TASK PROMPT →
Read the entries below and pull out each line with the string "come".

INPUT DATA →
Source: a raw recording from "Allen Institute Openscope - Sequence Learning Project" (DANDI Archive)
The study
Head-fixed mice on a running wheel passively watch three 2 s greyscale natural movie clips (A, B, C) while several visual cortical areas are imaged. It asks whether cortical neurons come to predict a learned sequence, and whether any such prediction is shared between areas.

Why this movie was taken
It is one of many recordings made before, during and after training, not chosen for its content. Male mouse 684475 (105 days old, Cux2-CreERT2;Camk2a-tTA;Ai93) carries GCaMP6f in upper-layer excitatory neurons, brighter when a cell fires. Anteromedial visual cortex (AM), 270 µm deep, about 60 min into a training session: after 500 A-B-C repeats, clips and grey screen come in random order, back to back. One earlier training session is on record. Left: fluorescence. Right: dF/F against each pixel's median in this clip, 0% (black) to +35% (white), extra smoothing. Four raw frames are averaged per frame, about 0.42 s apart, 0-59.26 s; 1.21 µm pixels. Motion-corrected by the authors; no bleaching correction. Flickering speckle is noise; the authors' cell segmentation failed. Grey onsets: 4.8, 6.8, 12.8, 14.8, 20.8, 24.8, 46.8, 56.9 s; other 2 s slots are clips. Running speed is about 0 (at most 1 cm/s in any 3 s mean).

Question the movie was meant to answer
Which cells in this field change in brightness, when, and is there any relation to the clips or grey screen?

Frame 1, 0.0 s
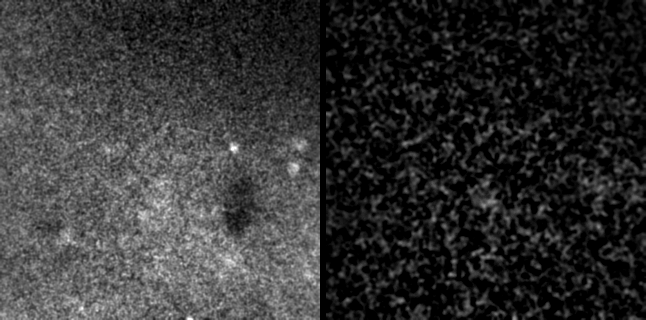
This is a patch of upper-layer cortex in AM, a higher visual area that receives input from primary visual cortex and the thalamus and exchanges feedback with other areas. Its excitatory pyramidal neurons carry GCaMP6f. Spikes open voltage-gated calcium channels, calcium binds the sensor, and the cell brightens quickly, then fades over several hundred milliseconds. Bursts are much easier to see than single spikes: in this mouse line, at a similarly wide field, about one in six single spikes and one in four spike pairs were detectable (PMC8060029). Axons and dendrites packed between the cell bodies add a diffuse neuropil glow that can rise when many inputs are active together. After hundreds of A-B-C repeats, the random order breaks the learned sequence, so responses here could reflect the images themselves, a violated expectation, or ongoing internal activity.

At this moment a clip is on screen and no cell-sized spot stands out from the noise in dF/F, although the whole field sits about 2% above its usual level, perhaps from neuropil activity. In raw fluorescence, a few compact bright bodies, probably somata or thick processes, sit in hazy neuropil; brightness alone does not mean they are firing. The dark oval is probably a blood vessel, which lacks sensor, and the dim far edge may be shadowed by vessels above. The mouse is still, a state in which fewer AM cells were tuned to visual speed in another study (27%, against 43% when running; PMC12796763).

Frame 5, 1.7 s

RESULT OF THIS TASK →
Head-fixed mice on a running wheel passively watch three 2 s greyscale natural movie clips (A, B, C) while several visual cortical areas are imaged. It asks whether cortical neurons come to predict a learned sequence, and whether any such prediction is shared between areas.
It is one of many recordings made before, during and after training, not chosen for its content. Male mouse 684475 (105 days old, Cux2-CreERT2;Camk2a-tTA;Ai93) carries GCaMP6f in upper-layer excitatory neurons, brighter when a cell fires. Anteromedial visual cortex (AM), 270 µm deep, about 60 min into a training session: after 500 A-B-C repeats, clips and grey screen come in random order, back to back. One earlier training session is on record. Left: fluorescence. Right: dF/F against each pixel's median in this clip, 0% (black) to +35% (white), extra smoothing. Four raw frames are averaged per frame, about 0.42 s apart, 0-59.26 s; 1.21 µm pixels. Motion-corrected by the authors; no bleaching correction. Flickering speckle is noise; the authors' cell segmentation failed. Grey onsets: 4.8, 6.8, 12.8, 14.8, 20.8, 24.8, 46.8, 56.9 s; other 2 s slots are clips. Running speed is about 0 (at most 1 cm/s in any 3 s mean).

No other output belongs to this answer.